The third part of the spreadsheet estimates of the value of the government's right to receive possible revenue-sharing payments and its obligation to make possible guarantee payments. This part generates the values of revenue guarantees shown in Table 4. A simple way to estimate these values would be to compute the sum of expected payments discounted at an estimate of the risk-free borrowing rate. Given the uncertainty inherent in estimates of future rates of growth and volatility, this simple approach would not be unreasonable. But it would tend to undervalue guarantees and overvalue revenue-sharing arrangements and make the concessions seem less costly and risky to the government than they really are. The reason is that revenue guarantees are more likely to be triggered when the economy is doing poorly and revenue-sharing payments when it is doing well. Rights and obligations that have these characteristics should have values that differ from the sum of expected payments discounted at the risk-free rate. In particular, rights to payments that are usually received when the economy is doing badly are worth more than rights to payments that are usually received when it is doing well. This, at any rate, is the idea underlying standard models of the price of risk.

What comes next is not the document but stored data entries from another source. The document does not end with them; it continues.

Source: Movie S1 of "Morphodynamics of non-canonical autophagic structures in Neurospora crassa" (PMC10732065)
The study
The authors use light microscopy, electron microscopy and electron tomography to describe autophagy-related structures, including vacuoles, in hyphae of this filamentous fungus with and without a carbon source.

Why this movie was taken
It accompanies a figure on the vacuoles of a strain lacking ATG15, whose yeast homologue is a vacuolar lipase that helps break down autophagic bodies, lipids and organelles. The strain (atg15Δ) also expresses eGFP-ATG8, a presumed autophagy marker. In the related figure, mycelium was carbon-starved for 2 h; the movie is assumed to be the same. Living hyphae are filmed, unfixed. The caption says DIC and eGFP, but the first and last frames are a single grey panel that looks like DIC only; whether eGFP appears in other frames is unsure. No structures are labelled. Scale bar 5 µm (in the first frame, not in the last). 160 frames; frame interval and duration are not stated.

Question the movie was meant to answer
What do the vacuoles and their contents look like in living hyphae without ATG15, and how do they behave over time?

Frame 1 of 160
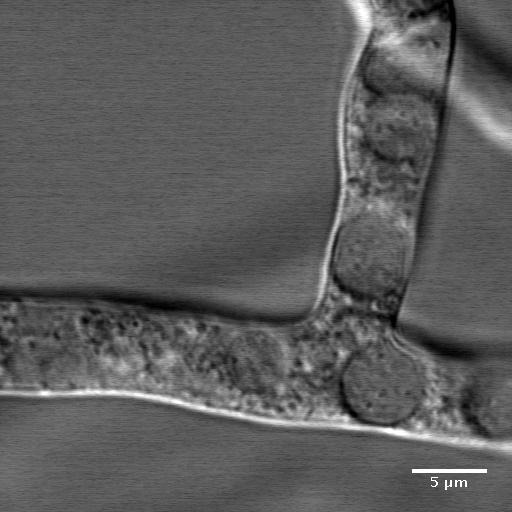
These Neurospora hyphae have probably been recycling their own cytoplasm after about 2 h without carbon, delivering it to large vacuoles that lack a key digestive enzyme. In autophagy as known from yeast, a double membrane decorated with ATG8 encloses cytoplasm and organelles, and its outer membrane fuses with the vacuole. The inner vesicle is released into the lumen as an autophagic body. The lipase Atg15 then breaks the body's membrane so that hydrolases can reach the cargo and return nutrients to the cell. Without ATG15, delivery should continue but bodies should persist, so the movie asks what fills these vacuoles and how it behaves.

A side branch joins a wider hypha here, and both hold granular cytoplasm, probably packed with mitochondria, nuclei and lipid droplets that DIC alone cannot tell apart. Round vacuoles, the clearest about 5 µm across, nearly span the branch and sit at the junction; their smooth outlines suggest intact, turgid compartments. The junction vacuole's lumen is not empty: it contains scattered small particles, and the branch vacuoles look grainier. These are candidate undegraded autophagic bodies, though some may be cytoplasmic granules above or below the vacuole. Particles tumbling freely inside the vacuole boundary would support a luminal location.

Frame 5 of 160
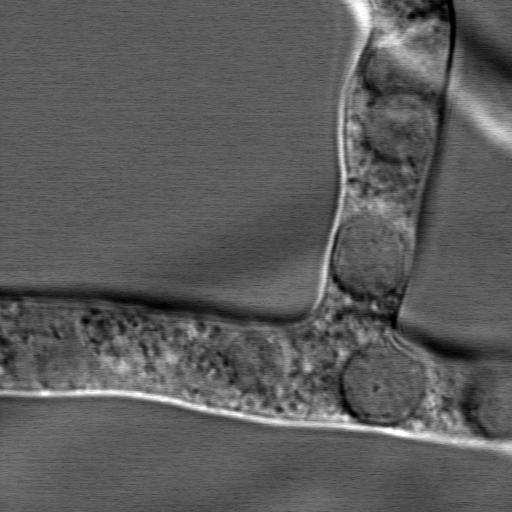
The particles in the junction vacuole are loose in its lumen, which supports the idea that they are vacuole contents and not cytoplasm lying over it. They rearrange from one frame to the next while the vacuole's boundary stays put: several dark particles are scattered through it at first, few are distinct midway, and now one stands out near the centre. Motors and cytoskeleton do not reach into the lumen, so this is probably thermal jostling in a watery sap. Particles also drift through the focal plane, so a drop in visible number does not mean digestion.

Persisting autophagic bodies would fit the loss of ATG15. This movie shows only DIC, but the companion eGFP movie of the same field shows mobile eGFP-ATG8 puncta in this vacuole over the same frames, so part of the wandering load is probably autophagic. Whether the dark particle near the centre belongs to it is unclear. Polyphosphate granules, known to dance in fungal vacuoles, could look the same in DIC.

The cytoplasm outside only shuffles locally, and the large vacuoles hold their places. Bulk streaming, often vigorous in growing Neurospora, is therefore not evident here, and no vacuole fuses or divides.

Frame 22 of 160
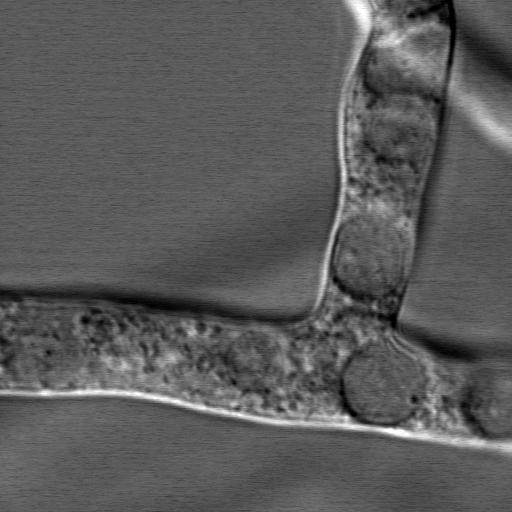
The vacuole contents keep wandering without visibly being cleared or packed together. In the junction vacuole, the central particle is lost from view early on. From about frame 18 a larger dark body appears near the edge facing the wider hypha's continuation and can be followed to the end of the interval, shifting about half a micrometre per frame. The other particles are in new places each frame, so this body moves more slowly, either because it is bigger or hindered by the membrane, or because it is a cytoplasmic granule passing over the vacuole's curved face.

A dark speck also comes and goes in the pale vacuole farther along the wider hypha, so mobile contents are probably not peculiar to one compartment. At roughly 0.4 µm, close to what DIC can resolve, such particles match autophagic bodies isolated from yeast lacking Atg15, which average about 0.38 µm [PMC9700044], but size alone cannot exclude polyphosphate.

The lumen looks sparse in DIC, yet in the companion eGFP movie of the same field it glows about three times as strongly as the cytoplasm and holds several eGFP-ATG8 puncta in most frames. DIC therefore probably shows only part of the load. The vacuoles keep their outlines and positions, with no fusion or visible delivery.

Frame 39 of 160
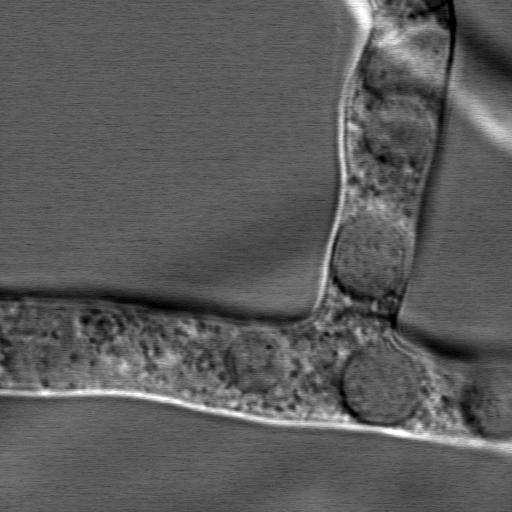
Vacuole contents keep moving without lasting clearance. In the junction vacuole the larger dark body near the rim facing the hypha's continuation stays in view through most frames up to about frame 34, moving some 0.3 to 0.6 µm per frame and up to about 1 µm inside the outline before returning to the boundary. Several fainter specks cross the middle of the lumen midway, then this plane looks almost empty. Such quick reversals fit particles drifting through focus better than breakdown. The rim body is therefore probably one slowly moving object and not repeated chance sightings. The companion eGFP movie shows no extra eGFP-ATG8 at its positions, so it is not clearly an autophagic body; a granule in the cytoplasm, or a different luminal particle, would fit.

The fainter vacuole on the other side of the junction now shows a dark speck, and the branch vacuole has fine, changing specks, so mobile contents are probably widespread. In the eGFP movie all of these vacuoles hold moving eGFP-ATG8 puncta, so some of the contents are probably autophagic.

A small ring-shaped compartment, about 1 µm across, stays wedged beside the branch vacuole. It could be a small vacuole or another organelle; neither its fusion nor any other delivery is visible.

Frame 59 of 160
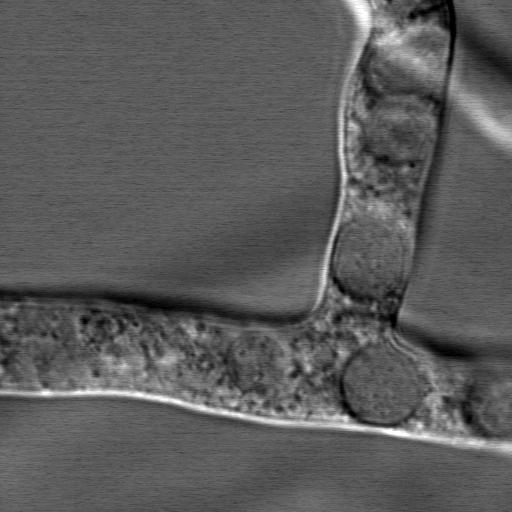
The vacuoles remain stable compartments with restless contents, and the branch vacuole now gives clearer evidence of this. A dark particle, possibly two touching, appears low in its lumen near the end of the interval, then is lost from view while the membrane outline stays put. Diffusion through focus explains such a brief sighting better than digestion. In the junction vacuole, dark and bright specks come and go. They need not be different materials, because one particle can reverse contrast with depth.

The dark spot at the junction vacuole's rim also recurs, but mostly lies on or just outside the boundary, so a cytoplasmic granule touching the membrane now seems at least as likely as a lingering luminal body.

Farther up the branch, two rounded compartments stay closely apposed but separate, so contact alone is not leading to visible fusion. Both are vacuoles, because in the companion eGFP movie both fill with fluorescence and moving eGFP-ATG8 puncta, as the others do. The small ring-shaped compartment also remains beside the branch vacuole, and a stationary eGFP-ATG8 spot lies at its edge in that movie. It could be an autophagy-related compartment waiting in the cytoplasm, though DIC cannot show what it encloses. No delivery or progressive filling is evident.

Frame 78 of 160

The spreadsheet model uses the capital-asset pricing model to price the risk of revenue guarantees and revenue-sharing arrangements. In particular, it uses a rough estimate of a parameter closely related to the CAPM beta of security valuation. That parameter is used to generate projections of risk-adjusted revenue. Those projections then generate estimates of risk-adjusted expected payments, or certainty equivalents. The certainty equivalents are then discounted at the risk-free rate to get present values.